§ **Extracted records**:
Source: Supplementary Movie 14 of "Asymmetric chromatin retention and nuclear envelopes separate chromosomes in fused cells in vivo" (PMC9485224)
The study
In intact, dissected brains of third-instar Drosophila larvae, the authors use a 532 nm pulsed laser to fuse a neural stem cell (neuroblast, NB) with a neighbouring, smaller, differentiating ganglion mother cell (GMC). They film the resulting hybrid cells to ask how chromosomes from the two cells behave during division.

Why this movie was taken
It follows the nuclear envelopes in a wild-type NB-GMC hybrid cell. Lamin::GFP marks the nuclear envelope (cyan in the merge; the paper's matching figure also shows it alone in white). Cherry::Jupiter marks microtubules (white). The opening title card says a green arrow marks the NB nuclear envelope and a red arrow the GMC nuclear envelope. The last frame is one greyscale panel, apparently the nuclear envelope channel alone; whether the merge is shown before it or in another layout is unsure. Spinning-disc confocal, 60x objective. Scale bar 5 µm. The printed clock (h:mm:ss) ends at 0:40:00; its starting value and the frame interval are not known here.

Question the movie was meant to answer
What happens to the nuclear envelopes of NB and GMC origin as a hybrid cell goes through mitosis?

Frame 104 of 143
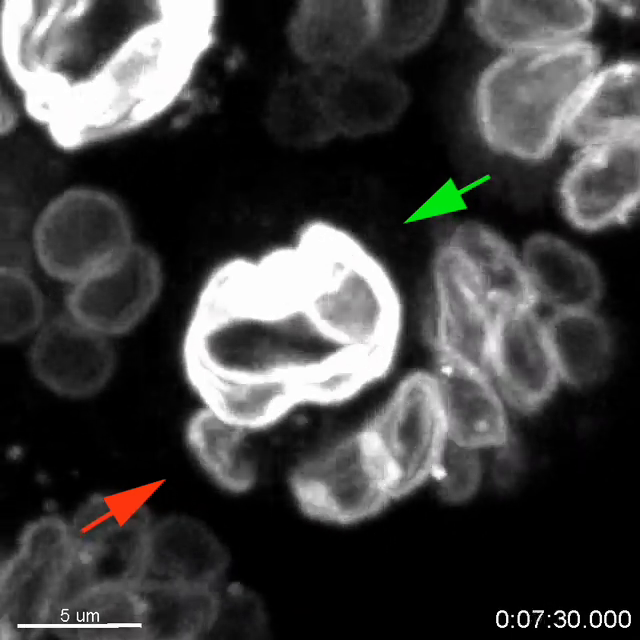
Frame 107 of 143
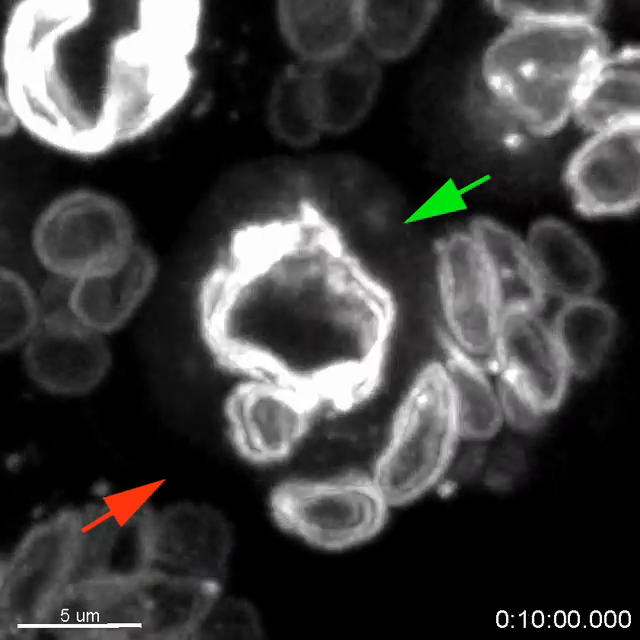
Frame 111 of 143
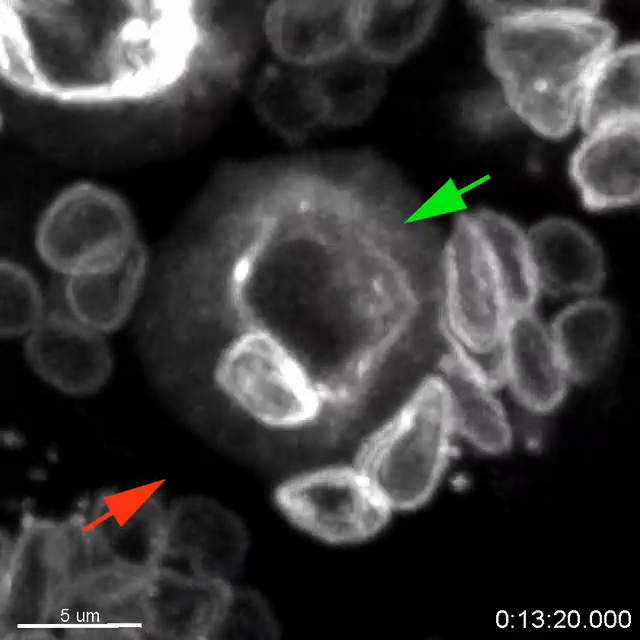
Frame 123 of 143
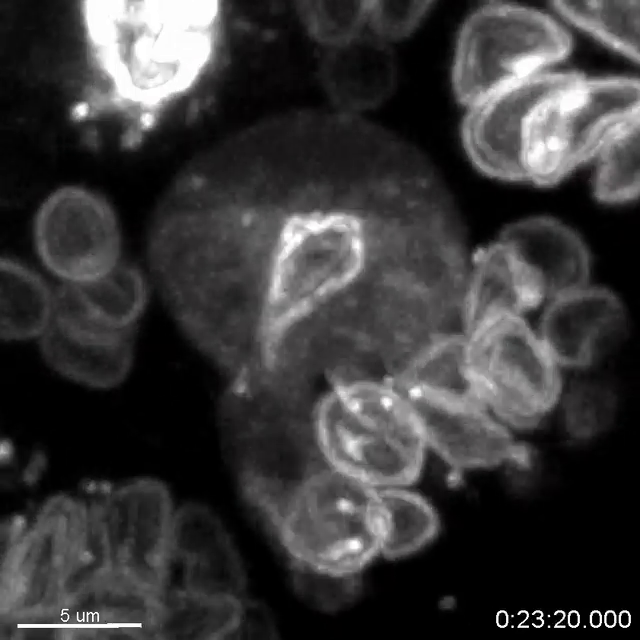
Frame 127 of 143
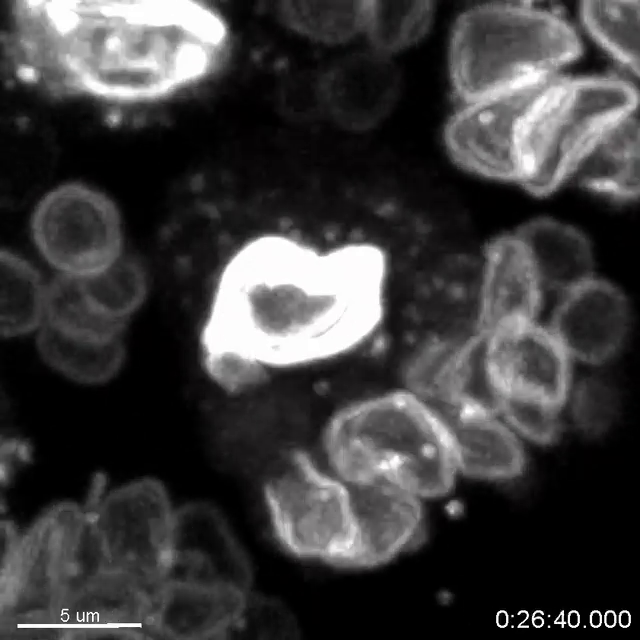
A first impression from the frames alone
A lamin-containing band separates two lamin-poor compartments during mitosis. Seen: at 15:50 fragments divide a small GMC-side area from the main dark spindle area, and by 19:10 two darker territories remain with a brighter band between them. Established: unfused fly neuroblasts keep envelope membrane around the spindle in mitosis (cited in earlier notes). Inference: persistent envelope remnants could keep the parental chromosome sets apart in a shared spindle. Lamin is not a membrane marker and chromatin is unlabelled, so this is suggestive only.

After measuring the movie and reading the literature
Nuclear-envelope remnants briefly divide a fused cell's spindle
In the one filmed cell made by fusing a fly neural stem cell with its smaller daughter, lamin from the two nuclear envelopes forms a line between two compartments during division and then fades, as the source paper already shows and draws.

The claim that matters, that envelope remnants keep the two parental chromosome sets apart, cannot be tested here: neither membrane nor chromatin is labelled, nothing is perturbed, and there is one cell. What can be tested is whether a lamin line separates two lamin-poor areas.

In that 1 cell it does. Fly neuroblasts keep a lamina-supported shell around the spindle (PMC8491657), so a neuroblast fused with a ganglion mother cell should carry two. The small GMC shell moves against the NB spindle envelope, crumples and leaves a beaded line where the shells touched. At 15:50 the line stands about 100 grey levels above both sides; the open lumen gives about 1. Median contrast then falls to 65, 37, 25 and 15. Against an equal-width null from later cytoplasm, 13 of 13 strips pass at 16:40, 11 at 17:30, 10 at 18:20 and only 6 at 19:10, all in the upper part. The fading is mostly not bleaching, since non-dividing nuclei dim far less. So the first reader's first frame is secure and the last is true for part of the band.

Some measurements go against the simple reading. The outer wall of the left area is barely measurable at 15:50, though clearer later. The band does not mark a microtubule-free gap; 54-69% of strips lie within 10 px of the brightest bundle. Lamin and microtubule signals correlate positively in the band region, although the slope changes enough between regions to make bleed-through unlikely. For the weakest frames, lamin retained among fibres is a fair rival. One tailed nucleus re-forms by 23:20, so any partition is transient.

Other movies cannot repeat the test, as none carries an envelope marker. Movies 3 and 4 show GMC chromatin beside the NB plate, which fits two compartments without showing a wall.

The finding is already published in the source. The title makes the claim; the text says the envelopes stay separate until early anaphase and then become diffuse. Fig. 6b shows this cell, and its schematics at 09:10 and 11:40, matching 16:40 and 19:10 by eye, draw two adjoining compartments. A reviewer called the barrier claim a correlation, and the authors conceded that later separation is unclear. The causal version is known from the C. elegans zygote (PMC7544505). What remains is a decay curve for one cell and the overlap with a microtubule bundle.

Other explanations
1. Lamin or cytoplasm held among spindle fibres, no envelope: about 10% for 15:50-17:30, about 40% at 19:10. For: the band tracks the brightest MT bundle. Against: the bright beads continue directly from the GMC shell, and MT-rich lumen in 111-113 shows little lamin.
2. Cherry-to-GFP bleed-through: below 5%. Lamin-on-MT slopes range from -0.26 to 0.43 in 111-119, and the bright late midzone gives -0.08 to 0.16 in 123-125. Against this rejection: positive correlations of 0.42-0.51 in the band region at 115-118, and slopes of 0.55-0.65 in the midzone windows of 120-121, which also include cell edge and neighbouring nuclei.
3. Fold of the NB envelope alone: about 5%. Against: the GMC shell is followed to the site.
4. Overlap of walls at different depths in a flattened view: cannot be excluded.
5. Compression or display scaling: unlikely at 15:50 (contrast 101; strip noise 2-3 levels in 117-118), possible for the lower band at 19:10.

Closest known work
Nearest: PMC9485224 (source, opened): same cell, compartments and interpretation; left over is only a decay measurement of the band and its overlap with an MT bundle.
PMC8491657 (opened): unfused fly neuroblasts keep a lamina-supported, leaky envelope through mitosis; one nucleus, no fusion.
PMC7544505 (opened): in C. elegans zygotes, lamin that cannot be removed keeps parental chromosome sets apart and gives paired nuclei; a causal test in another organism.
PMC8956289 and PMC8563290 (not opened; abstract openings): pronuclear envelope scission in that zygote, and dual spindles in bovine zygotes.

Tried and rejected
Bleed-through: judged unlikely from varying slopes, though 120-121 windows were positive. Bleaching as the cause of fading: reference nuclei fell only 83 to 78. Septum in every neuroblast: absent by eye in the one control of Fig. 6a; the neighbouring dividing neuroblast is cropped and too bright to measure. MT-free gap between two spindles: rejected. Full-length band at 19:10: dropped, since 7 of 13 strips are within the equal-width null. Ridge after 20:00: dropped. Repeat in Movies 3, 4, 5: no envelope label.

§ **WHAT YOU WILL DO**: All entries above should be printed exactly, though without their pictures.

§ **ANSWER BELOW**:
Source: Supplementary Movie 14 of "Asymmetric chromatin retention and nuclear envelopes separate chromosomes in fused cells in vivo" (PMC9485224)
The study
In intact, dissected brains of third-instar Drosophila larvae, the authors use a 532 nm pulsed laser to fuse a neural stem cell (neuroblast, NB) with a neighbouring, smaller, differentiating ganglion mother cell (GMC). They film the resulting hybrid cells to ask how chromosomes from the two cells behave during division.

Why this movie was taken
It follows the nuclear envelopes in a wild-type NB-GMC hybrid cell. Lamin::GFP marks the nuclear envelope (cyan in the merge; the paper's matching figure also shows it alone in white). Cherry::Jupiter marks microtubules (white). The opening title card says a green arrow marks the NB nuclear envelope and a red arrow the GMC nuclear envelope. The last frame is one greyscale panel, apparently the nuclear envelope channel alone; whether the merge is shown before it or in another layout is unsure. Spinning-disc confocal, 60x objective. Scale bar 5 µm. The printed clock (h:mm:ss) ends at 0:40:00; its starting value and the frame interval are not known here.

Question the movie was meant to answer
What happens to the nuclear envelopes of NB and GMC origin as a hybrid cell goes through mitosis?

Frame 104 of 143
Frame 107 of 143
Frame 111 of 143
Frame 123 of 143
Frame 127 of 143
A first impression from the frames alone
A lamin-containing band separates two lamin-poor compartments during mitosis. Seen: at 15:50 fragments divide a small GMC-side area from the main dark spindle area, and by 19:10 two darker territories remain with a brighter band between them. Established: unfused fly neuroblasts keep envelope membrane around the spindle in mitosis (cited in earlier notes). Inference: persistent envelope remnants could keep the parental chromosome sets apart in a shared spindle. Lamin is not a membrane marker and chromatin is unlabelled, so this is suggestive only.

After measuring the movie and reading the literature
Nuclear-envelope remnants briefly divide a fused cell's spindle
In the one filmed cell made by fusing a fly neural stem cell with its smaller daughter, lamin from the two nuclear envelopes forms a line between two compartments during division and then fades, as the source paper already shows and draws.

The claim that matters, that envelope remnants keep the two parental chromosome sets apart, cannot be tested here: neither membrane nor chromatin is labelled, nothing is perturbed, and there is one cell. What can be tested is whether a lamin line separates two lamin-poor areas.

In that 1 cell it does. Fly neuroblasts keep a lamina-supported shell around the spindle (PMC8491657), so a neuroblast fused with a ganglion mother cell should carry two. The small GMC shell moves against the NB spindle envelope, crumples and leaves a beaded line where the shells touched. At 15:50 the line stands about 100 grey levels above both sides; the open lumen gives about 1. Median contrast then falls to 65, 37, 25 and 15. Against an equal-width null from later cytoplasm, 13 of 13 strips pass at 16:40, 11 at 17:30, 10 at 18:20 and only 6 at 19:10, all in the upper part. The fading is mostly not bleaching, since non-dividing nuclei dim far less. So the first reader's first frame is secure and the last is true for part of the band.

Some measurements go against the simple reading. The outer wall of the left area is barely measurable at 15:50, though clearer later. The band does not mark a microtubule-free gap; 54-69% of strips lie within 10 px of the brightest bundle. Lamin and microtubule signals correlate positively in the band region, although the slope changes enough between regions to make bleed-through unlikely. For the weakest frames, lamin retained among fibres is a fair rival. One tailed nucleus re-forms by 23:20, so any partition is transient.

Other movies cannot repeat the test, as none carries an envelope marker. Movies 3 and 4 show GMC chromatin beside the NB plate, which fits two compartments without showing a wall.

The finding is already published in the source. The title makes the claim; the text says the envelopes stay separate until early anaphase and then become diffuse. Fig. 6b shows this cell, and its schematics at 09:10 and 11:40, matching 16:40 and 19:10 by eye, draw two adjoining compartments. A reviewer called the barrier claim a correlation, and the authors conceded that later separation is unclear. The causal version is known from the C. elegans zygote (PMC7544505). What remains is a decay curve for one cell and the overlap with a microtubule bundle.

Other explanations
1. Lamin or cytoplasm held among spindle fibres, no envelope: about 10% for 15:50-17:30, about 40% at 19:10. For: the band tracks the brightest MT bundle. Against: the bright beads continue directly from the GMC shell, and MT-rich lumen in 111-113 shows little lamin.
2. Cherry-to-GFP bleed-through: below 5%. Lamin-on-MT slopes range from -0.26 to 0.43 in 111-119, and the bright late midzone gives -0.08 to 0.16 in 123-125. Against this rejection: positive correlations of 0.42-0.51 in the band region at 115-118, and slopes of 0.55-0.65 in the midzone windows of 120-121, which also include cell edge and neighbouring nuclei.
3. Fold of the NB envelope alone: about 5%. Against: the GMC shell is followed to the site.
4. Overlap of walls at different depths in a flattened view: cannot be excluded.
5. Compression or display scaling: unlikely at 15:50 (contrast 101; strip noise 2-3 levels in 117-118), possible for the lower band at 19:10.

Closest known work
Nearest: PMC9485224 (source, opened): same cell, compartments and interpretation; left over is only a decay measurement of the band and its overlap with an MT bundle.
PMC8491657 (opened): unfused fly neuroblasts keep a lamina-supported, leaky envelope through mitosis; one nucleus, no fusion.
PMC7544505 (opened): in C. elegans zygotes, lamin that cannot be removed keeps parental chromosome sets apart and gives paired nuclei; a causal test in another organism.
PMC8956289 and PMC8563290 (not opened; abstract openings): pronuclear envelope scission in that zygote, and dual spindles in bovine zygotes.

Tried and rejected
Bleed-through: judged unlikely from varying slopes, though 120-121 windows were positive. Bleaching as the cause of fading: reference nuclei fell only 83 to 78. Septum in every neuroblast: absent by eye in the one control of Fig. 6a; the neighbouring dividing neuroblast is cropped and too bright to measure. MT-free gap between two spindles: rejected. Full-length band at 19:10: dropped, since 7 of 13 strips are within the equal-width null. Ridge after 20:00: dropped. Repeat in Movies 3, 4, 5: no envelope label.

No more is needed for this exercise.